很多天以后,广州三元里世康大街出现了一个新疆妓女,她是那条街上最老最丑的娼妓。她坐在发廊的玻璃门之内,象是安静的空气,静悄悄的培养着下身的金针菇。她不笑,因为门牙掉了两颗,即使是白天,她也给人带来夜晚的气息。这个尚未染上梅毒的女人对每一个路过的人招手,她特别钟情老年人,她勾手指,抛媚眼,甚至掀起裙子,然而生意还是惨淡。没过多久,她交不起房租和当地小痞子收的保护费,只好浓妆艳抹走上街头。这个站在路灯下打哈欠的女人,在夜晚她可以做为城市的夜景,正如乌云也是天空的一部分。
第三十一章 丐帮
在广州的车站、码头、广场、地铁通道、人行天桥,有那么一群人,不管夏天还是冬天,老是躺在水泥地上,身上盖着一条破毯子,自己的胳膊就是枕头,站起来时,头从一个窟窿里钻出来,那毯子也就成了衣服。
他们还有一顶帽子或者一个破茶缸用来乞讨。
曾有个过路的小女孩在一个冬天对此产生疑问,她问妈妈,“这些人不冷吗? ”
妈妈说,“他们是乞丐。”
小女孩说,“乞丐是什么? ”
妈妈说,“就是要饭的,要钱的,叫花子。”
小女孩说,“他们为什么当叫花子啊? ”
妈妈说,“因为他们穷,没钱。”
小女孩说,“他们为什么穷啊?”
妈妈不说话了,不知道该怎么回答。
小女孩又说,“他们的家在哪?”
沉默……
没有任何一个城市会禁止乞讨。救助站只起到两种作用:收容和遣送。
每当城市有什么重大活动时,诸如领导视察、外商投资、创建文明城市等等,城管就会把这些乞丐、神经病、垃圾桶里拣东西吃的流浪者——把这些影响市容的家伙们全部抓起来,如果救助站塞不下,那么就会把他们塞上大卡车,趁着夜色,遣送到另一个城市。

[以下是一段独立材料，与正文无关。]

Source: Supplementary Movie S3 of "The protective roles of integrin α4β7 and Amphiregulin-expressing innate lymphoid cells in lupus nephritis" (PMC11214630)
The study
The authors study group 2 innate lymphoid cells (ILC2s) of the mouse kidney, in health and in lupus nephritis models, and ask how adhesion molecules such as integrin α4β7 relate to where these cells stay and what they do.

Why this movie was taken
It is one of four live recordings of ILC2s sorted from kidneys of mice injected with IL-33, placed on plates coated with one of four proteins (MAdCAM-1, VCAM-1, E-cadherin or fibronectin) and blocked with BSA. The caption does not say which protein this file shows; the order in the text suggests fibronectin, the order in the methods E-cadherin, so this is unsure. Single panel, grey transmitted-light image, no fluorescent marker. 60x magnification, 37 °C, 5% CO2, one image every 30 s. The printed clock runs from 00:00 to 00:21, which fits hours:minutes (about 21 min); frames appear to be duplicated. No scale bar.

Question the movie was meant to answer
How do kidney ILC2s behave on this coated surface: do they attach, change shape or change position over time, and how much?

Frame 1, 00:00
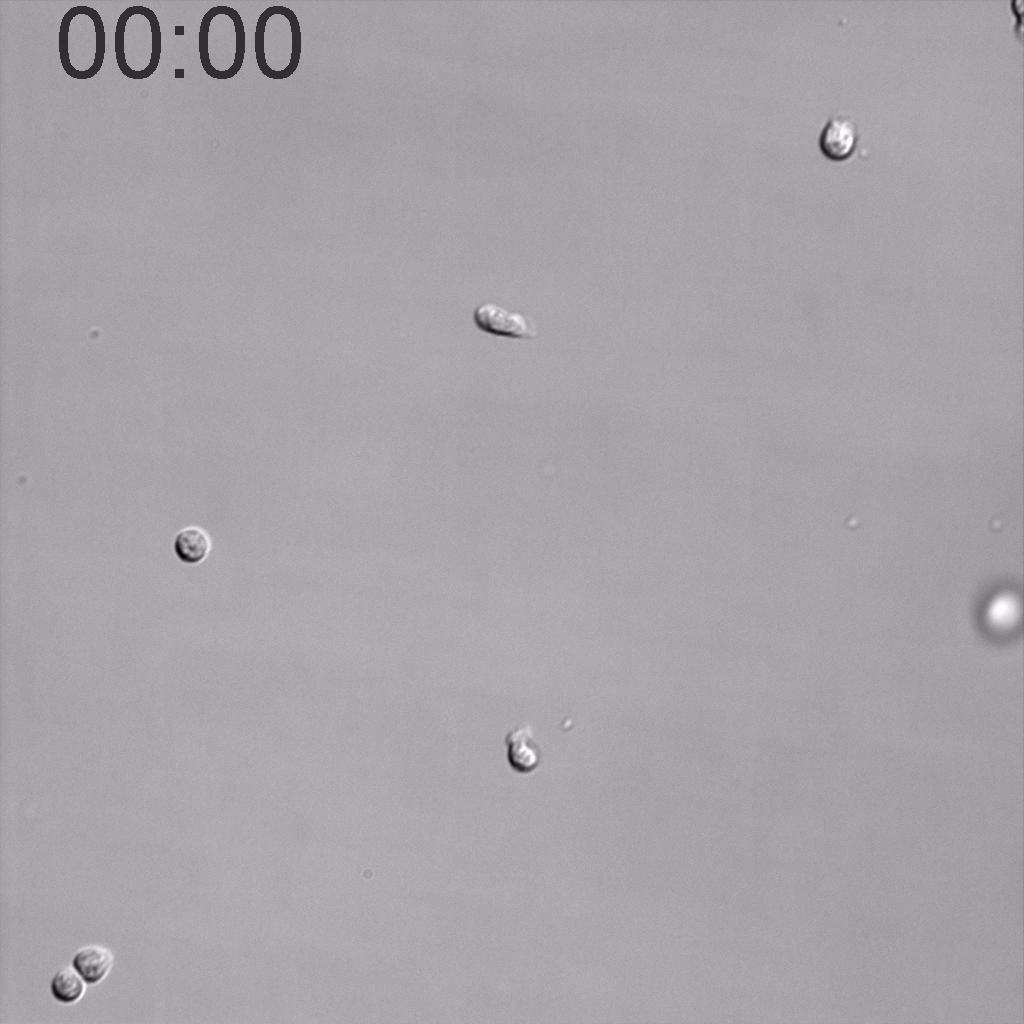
Group 2 innate lymphoid cells are small tissue-resident lymphocytes without rearranged antigen receptors. They respond to alarmins such as IL-33, which was used here to expand and activate them in the kidney, and typically secrete IL-5 and IL-13. Whether they stay in a tissue depends partly on adhesion: integrin α4β7 can bind MAdCAM-1, VCAM-1 and fibronectin, whereas E-cadherin is a ligand for αEβ7 and for KLRG1, a receptor many ILC2s carry. In lymphocytes generally, bound integrins couple to cortical actin, so a cell can anchor, spread or, with myosin contracting its rear, crawl. The BSA block limits nonspecific sticking, so the movie tests what one coated protein, not identified with certainty, supports.

The sparse cells start out in mixed states. One is almost perfectly round, as expected of a lymphocyte whose cortical tension is not opposed by spreading. Another is elongated and tapers to a thin point, so it is already polarized, probably with a broad front and a trailing uropod. A third bears a lobe on one side, either a protrusion or a bleb. Two cells touch, by chance, adhesion or recent division. A strongly defocused body probably lies above the surface. Shape alone cannot yet show attachment or migration.

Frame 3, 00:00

当然,另一个城市也是这样做的,过不了多久,那些熟悉的小黑脸依然回到我们身边,等着下一次免费的旅行。
一个下夜班的纺织女工曾经看见过一个惊恐的画面,在她回家的路口,出现了二十多个黑衣人,他们姿态怪异,有的躺着睡觉,有的坐在地上不停的摇头,有的站着看着天空发呆,有的念念有词,有的大喊大叫,全都是破衣烂衫,臭不可闻。
在文明下面,社会的土壤下面,还有另外一个世界。
有位76岁的老人扮为乞丐,卧底行乞两月,自费万余元,揭开残害胁迫流浪儿童行乞的重重黑幕,他撰写的调查笔记,被国家领导人长篇批示。这位值得尊敬的老人是在深圳居住的北京离休老干部曹大澄。
在他的调查笔记中可以看到乞丐已经职业化,组织化,集团化,带有黑社会色彩,他们按籍贯聚集在一起,划地为牢,如果有人侵犯了自己的地盘,那么就会爆发群殴事件。
每个城市都有着城中村,低矮的房屋,破败的街道,到处是垃圾,走进去,会看到几个又瘦又脏的小孩子用树枝敲打着一个瓦罐,离开的时候,那些孩子还在敲着。
广州粤溪新村,棠下村,租住着大量的乞丐,这样的乞丐村在武汉贺家墩有一个,在北京南站附近的东庄还有一个。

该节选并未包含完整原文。